Lactose is made by a novel pathway unique in all respects. It is synthesized in the lactating mammary gland by the enzyme UDPGal:β-D-GlcNAcβ1,4galactosyltransferase (β4GalT-1), encoded by B4GAL-T1 (7). However, this β4GalT-1 is unique among the seven known human β4GalTs, in that it can galactosylate two different types of acceptors; it can use free glucose as an acceptor to generate lactose, and use terminal GlcNAc residues in glycoconjugates to synthesize the N-acetyllactosamine sequence.
The history of this discovery is one of the most unusual in glycoscience and considered a milestone in mammalian biology. Early studies had shown that the glucose residue in lactose was derived from blood glucose, based on experiments in which 14C-glucose was intravenously injected into a lactating goat (8). Studies in the late 1960s indicated that milk contains an enzyme designated lactose synthetase, UDPGal:D-glucose β-4-galactosyltransferase, which can catalyze transfer of galactose from UDP-Gal to D-glucose, but it can also transfer galactose to D-N-acetylglucosamine to generate N-acetyllactosamine-type termini (9). [See reactions below.]

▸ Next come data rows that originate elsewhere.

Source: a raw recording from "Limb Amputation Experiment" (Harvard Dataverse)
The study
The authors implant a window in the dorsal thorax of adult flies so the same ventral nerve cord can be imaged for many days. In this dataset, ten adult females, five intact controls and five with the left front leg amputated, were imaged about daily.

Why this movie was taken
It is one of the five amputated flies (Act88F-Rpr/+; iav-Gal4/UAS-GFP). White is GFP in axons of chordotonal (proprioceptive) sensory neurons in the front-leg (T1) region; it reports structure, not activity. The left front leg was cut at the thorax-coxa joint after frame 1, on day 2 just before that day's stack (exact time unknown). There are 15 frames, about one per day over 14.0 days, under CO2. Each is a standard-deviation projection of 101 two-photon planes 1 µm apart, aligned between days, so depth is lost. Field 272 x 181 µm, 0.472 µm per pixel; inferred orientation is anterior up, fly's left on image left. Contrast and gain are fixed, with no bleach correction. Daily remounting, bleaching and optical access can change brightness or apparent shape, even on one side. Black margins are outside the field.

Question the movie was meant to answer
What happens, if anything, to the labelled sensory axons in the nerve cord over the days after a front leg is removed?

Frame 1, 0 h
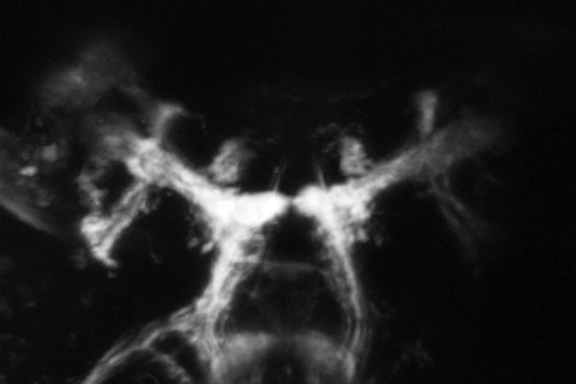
The labelled cells are chordotonal neurons, stretch and vibration receptors that tell the fly how its legs are positioned and moving. From other work, most front-leg chordotonal somata lie in the leg, largely in the femoral chordotonal organ, and their axons run through the leg nerve into the T1 neuromere, where they synapse on circuits controlling posture and walking. Amputation at the thorax-coxa joint will therefore cut these axons off from their somata. The experiment asks whether the orphaned central portions persist, or fragment and are cleared, as in Wallerian degeneration, where glia engulf the debris. The uncut right side is an internal comparison.

At this point both legs are intact, and so is the projection: on each side a continuous oblique bundle runs inward to a dense medial terminal field, the two nearly meeting at the midline. Fibrous longitudinal tracts continue posteriorly, and a left lateral bundle joins them; these probably include chordotonal axons from other appendages, which could survive the cut. Smaller anterior patches flank the midline.

The left bundle is already broader and brighter than the right, probably from tilt or optical access, so later loss must be judged against this baseline. GFP shows the axons' structure, not whether they are firing.

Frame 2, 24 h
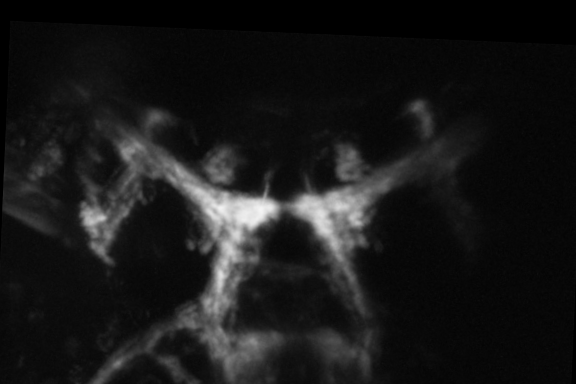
The left front-leg axons have now been cut off from their somata, yet their central portions still look structurally intact. The left bundle runs unbroken from the nerve entry to the medial terminal field, with fine strands still visible along it and no beading or gaps. The stack was taken shortly after amputation, so this is probably the latent phase of injury. In other fly neurons, severed axons hold together for hours while the labile NAD⁺-making enzyme NMNAT runs down, before dSarm activation and Axundead drive fragmentation. Already-made GFP would keep filling the stumps meanwhile, so signal here does not mean that the axons are healthy or still carrying leg information.

The whole projection is dimmer, including the uncut right bundle, its side branch and the posterior tracts. A loss shared by both sides is better explained by optical access or bleaching than by degeneration. The left side remains the brighter one, so no injury-specific loss is visible yet.

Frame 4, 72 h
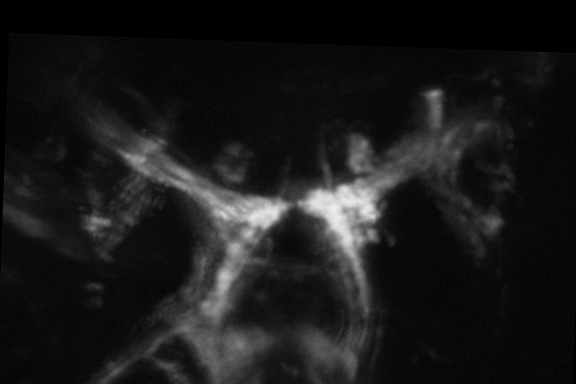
The severed axons have begun to lose their central terminals, two days after the cut, although the bundle has not collapsed. The left anterior patch, which matched its right partner through 48 h, now has about a third of the right's signal. A short stub near the left nerve entry has all but gone while its right counterpart stands out, the lobules along the lateral edge of the left terminal field have disappeared, and the left side branch is thinner and grainy. Fragmentation followed by glial engulfment would produce this. The grain itself is weak evidence, because the uncut right branch is speckled too.

The uncut right side has roughly doubled since 48 h, with a side branch and fine posterior strands appearing. Intact axons are unlikely to have grown these in a day, so optical access has shifted rightward and exaggerates the reversal. It does not easily explain the selective left loss: in intact flies from the same experiment, the left patch and stub persist at this age.

After a similar front-leg cut, severed taste axons vanish from this neuromere within 48 h [PMC5565368]. The continuous left bundle therefore suggests slower breakdown, uncleared remnants or uncut fibres sharing the path.

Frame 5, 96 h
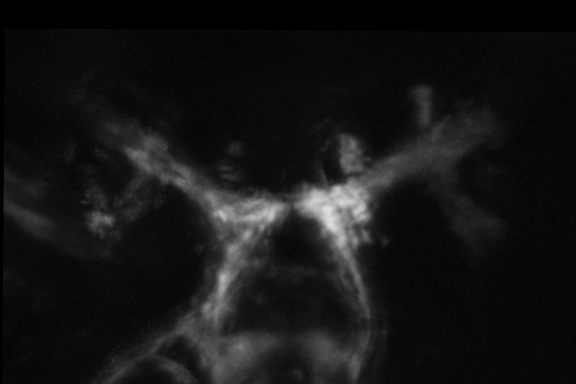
The severed left axons keep losing terminals, three days after the cut. The left anterior patch has shrunk to a few specks with about a sixth of the right's signal, down from a third a day earlier, and the terminal field has thinned from a dense wedge beside the midline to a patchy band. The stub near the left nerve entry remains a trace, and the left side branch is fainter still. The right terminal field dims by about a quarter but keeps its dense lobules, and its patch and stub remain distinct, so overall dimming does not easily explain the left-sided loss.

Fragmenting axons with partly cleared debris would look like this. In this nerve cord, ensheathing glia clear cut sensory axons through the receptor Draper [PMC5565368], but glia are unlabelled here, so neither step is seen directly.

The loss is uneven. The left bundle is dimmer and coarser near the nerve entry, yet fine strands still run along it toward the midline, and the left posterior tract stays continuous, consistent with uncut axons from other appendages. The uncut right side branch has blurred since 72 h, probably through optics, so fine texture is a poor guide to breakdown here.

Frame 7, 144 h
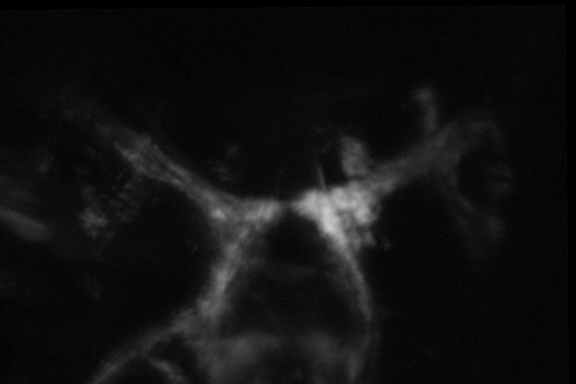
The severed left projection now carries a clear partial deficit, five days after the cut: terminals are depleted while the bundle persists. Both sides brightened at 120 h and dimmed by 144 h, a swing that is probably optical. Through it the left anterior patch stayed at only about a tenth to a sixth of the right's signal, so little of it is left to lose. Such a lasting absence fits terminals that have fragmented and been cleared, and intact flies from the same experiment show no comparable left-sided loss.

The left terminal field is a narrow, dim band with about half the right's signal, down from about four fifths at 96 and 120 h, while the right keeps its dense lobules. Part of this latest drop may be optical, because the left posterior tract and the right bundle also dim, but the left field falls more than either.

The left bundle looks slimmer, with fine continuous strands still running along it. They may be slowly degenerating axons or uncut fibres from chordotonal neurons outside the removed leg. The left posterior tract also stays continuous, still consistent with spared axons.

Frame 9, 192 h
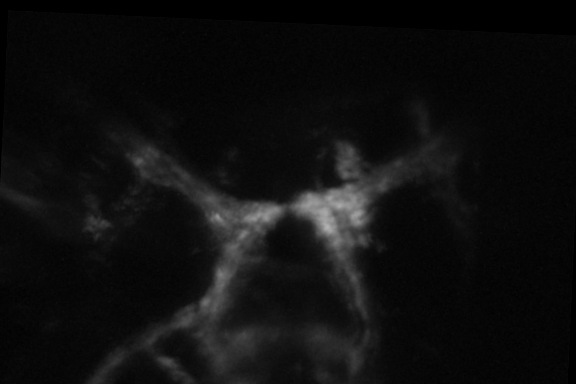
Seven days after the cut, the severed left projection is holding rather than continuing to shrink. Its medial terminal field is about as wide and bright as at 144 h, and the feeding bundle still reaches it without a break; its strands were clear at 168 h and are blurrier now, probably from focus. The uncut right terminal field has dimmed meanwhile, raising the left from about half to seven tenths of the right's signal. Because intact axons should not be degenerating, that probably reflects optical access, and it shows how far this ratio can shift without injury.

The steadier deficit is the left anterior patch, still a trace at about a tenth of its solid right counterpart, consistent with early loss of some terminals. Most of the measurable loss thus came in the first days after the cut.

Severed front-leg taste axons are gone from this neuromere within two days [PMC5565368]. The left bundle has outlasted that by far and thus probably includes uncut fibres from outside the leg, though slow-degenerating axons or uncleared GFP-filled remnants remain possible.

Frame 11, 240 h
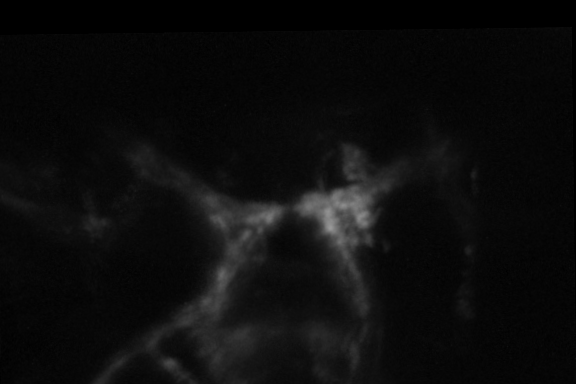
Nine days after the cut, the severed left projection shows no clear further loss. The left bundle still reaches the midline unbroken, though blurred, and its terminal field remains a narrow band. It dims over these two days, but so do the uncut right bundle and the posterior tracts, so shared optical loss or bleaching explains this better than renewed degeneration.

The right terminal field keeps its compact lobules while the left has none comparable, so the asymmetry outlasts the dimming, consistent with an earlier partial loss of leg terminals. The left anterior patch has almost vanished, but it was already near the detection limit, so this adds little evidence of continuing clearance.

Puncta now appear along the lateral region on the uncut right side, probably a side branch coming back into view, which again shows that puncta alone do not mark fragmentation. Persistence this long modestly favours spared fibres in the left bundle, but durable GFP-filled stumps would look the same.

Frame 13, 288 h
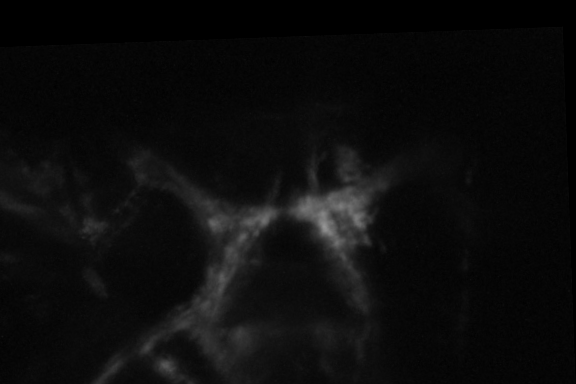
Eleven days after the cut, the left projection is still stable, and its partial deficit looks like real loss of leg terminals rather than a viewing effect. At 264 h the right bundle and its lateral puncta brightened. By 288 h they had faded while the left lateral bundle and a beaded side strand came into view, so access has probably tilted toward the left. Even so, the left terminal field stays a narrow band without the right's lobules, and the left anterior patch is undetectable, though a lateral gain need not extend to the midline.

The left bundle remains unbroken, again fitting spared fibres or long-lasting GFP-filled stumps. The side strand is only a thin remnant of the thick branch present before the cut, at under a tenth of its starting signal even in this favourable view. In intact flies from the same experiment the corresponding branch stays thick and continuous at this age, so optics changes how well the strand shows but the branch has probably lost axons. Its beads could be remnants or varicosities of survivors.

Thin processes run anteriorly on both sides of the midline, probably ascending axons. Both were already visible at 0 h and 24 h, so they are a view returning, not injury-induced sprouting.

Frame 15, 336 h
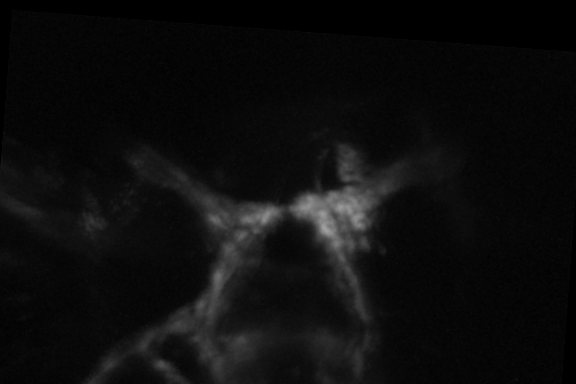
Thirteen days after the cut, the severed left projection has settled into a partial, stable deficit. Optical access swung toward the right at 312 h, bringing a forked right side branch into view, then back toward the left, where the lateral bundle and beaded strand reappeared. Through both swings the left terminal field remained a narrow band without the right's dense lobules, and the left anterior patch stayed undetectable. Two intact flies imaged over the same period keep their left patch and side branch, and their left field does not lose ground to the right. Early loss of leg terminals is therefore much likelier than tilt, with fragmentation and glial clearance the probable mechanism.

The left bundle still reaches the midline unbroken, and the posterior tract continues. Front-leg taste axons cut in the same way disappear from this neuromere within two days [PMC5565368], so uncut chordotonal axons probably contribute, although durable GFP-filled stumps remain possible. Three other amputated flies also keep a left bundle, so this persistence is not peculiar to one animal. No regrowth is evident. Of the thin anterior processes, only the right is still faintly visible, probably through focus.

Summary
Chordotonal neurons report leg position, movement and vibration. From other work, most front-leg somata lie in the leg and their axons terminate in the T1 neuromere, so amputation should orphan the central portions. At 0 h, paired bundles fed dense medial terminal fields, with matching anterior patches and a short stub near each nerve entry. At 24 h, shortly after the cut, the left projection remained structurally intact, and through 48 h the two patches matched. By 72 h the left patch had fallen to about a third of the right, the left stub was nearly gone and the lateral lobules of the left terminal field had disappeared. By 96 h the patch was a few specks and the field a patchy band. Fragmentation and glial clearance probably caused this, although neither was seen directly. From 144 to 336 h, the left bundle and a narrow terminal band persisted without clear further loss relative to the right, and the patch became undetectable by about 240-288 h. The right side kept its lobulated field and patch, while the left posterior tract continued, consistent with axons from uncut appendages. Both sides dimmed greatly overall, and their relative brightness shifted, probably through bleaching and optical access.

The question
Largely answered. After amputation, the left projection lost part of its terminal labelling, mostly between 48 and 96 h, about one to three days after the cut, and did not visibly recover by 336 h. The clearest evidence is the anterior patch: the left-to-right signal was about 1 through 48 h, 0.36 at 72 h, 0.16 at 96 h and about 0.1 from 144 h, while the right patch persisted. The left side branch shrank to a thin beaded remnant. Optical bias is an unlikely explanation: two intact flies kept about half or more of their left patch signal to day 14, while this fly and three other amputated flies kept less than a tenth. This fits degeneration of severed axons, but surviving labelling could be uncut fibres, slowly degenerating axons or uncleared remnants, and projections without depth cannot separate these.

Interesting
The left anterior patch disappears while the nearby bundle persists. The patch may hold terminals of one leg-derived subtype, and the bundle mixed axons. I am fairly confident of the uneven loss, because it recurs across amputated flies, and less of its cause; subtype-specific drivers and the original depth stacks would test it.

The left bundle remains continuous 13 days after the cut, and does so in the other amputated flies too. By contrast, front-leg taste axons cut beside the thorax leave no visible trace in this neuromere after 48 h [PMC5565368]. Spared fibres are my leading guess, with slow degeneration or poor clearance possible. Labelling only front-leg neurons would separate these. If severed axons do persist, dSarm loss or Draper knockdown would help distinguish blocked breakdown from failed clearance.

Neither right-sided nor spared axons visibly refill the reduced left field. The thin anterior processes seen at 288 h were already present at 0 h, so they are not evidence of sprouting. This suggests limited large-scale structural compensation, with low to moderate confidence because fine growth could be missed. Sparse labelling with presynaptic markers, alongside walking assays, could reveal smaller rewiring.

UDP-D-Galactose + D-glucose à Galβ1-4Glc (lactose) + UDP
(requires the presence of α-lactalbumin)
UDP-D-Galactose + D-GlcNAc-R à Galβ1-4GlcNAc-R (N-acetyllactosamine-type) + UDP
In its function as lactose synthetase, studies from Robert Hill’s laboratory showed that the enzyme is actually comprised of two components, labeled the A and B proteins. These two proteins together in the presence of manganese can produce lactose using Glc as the acceptor and UDP-Gal as the donor, but neither can function separately to promote this reaction (10). The A protein was determined to be the β4GalT, and the B protein was discovered to be α-lactalbumin, with sequence homology to egg-white lysosome (11). α-Lactalbumin is a calcium-binding protein, and was named a "specifier" protein; when present and bound to the β-4-galactosyltransferase, the A protein, it modifies or redirects it to use glucose rather than N-acetylglucosamine as an acceptor (12). α-Lactalbumin is only expressed by epithelial cells in the lactating mammary gland (13).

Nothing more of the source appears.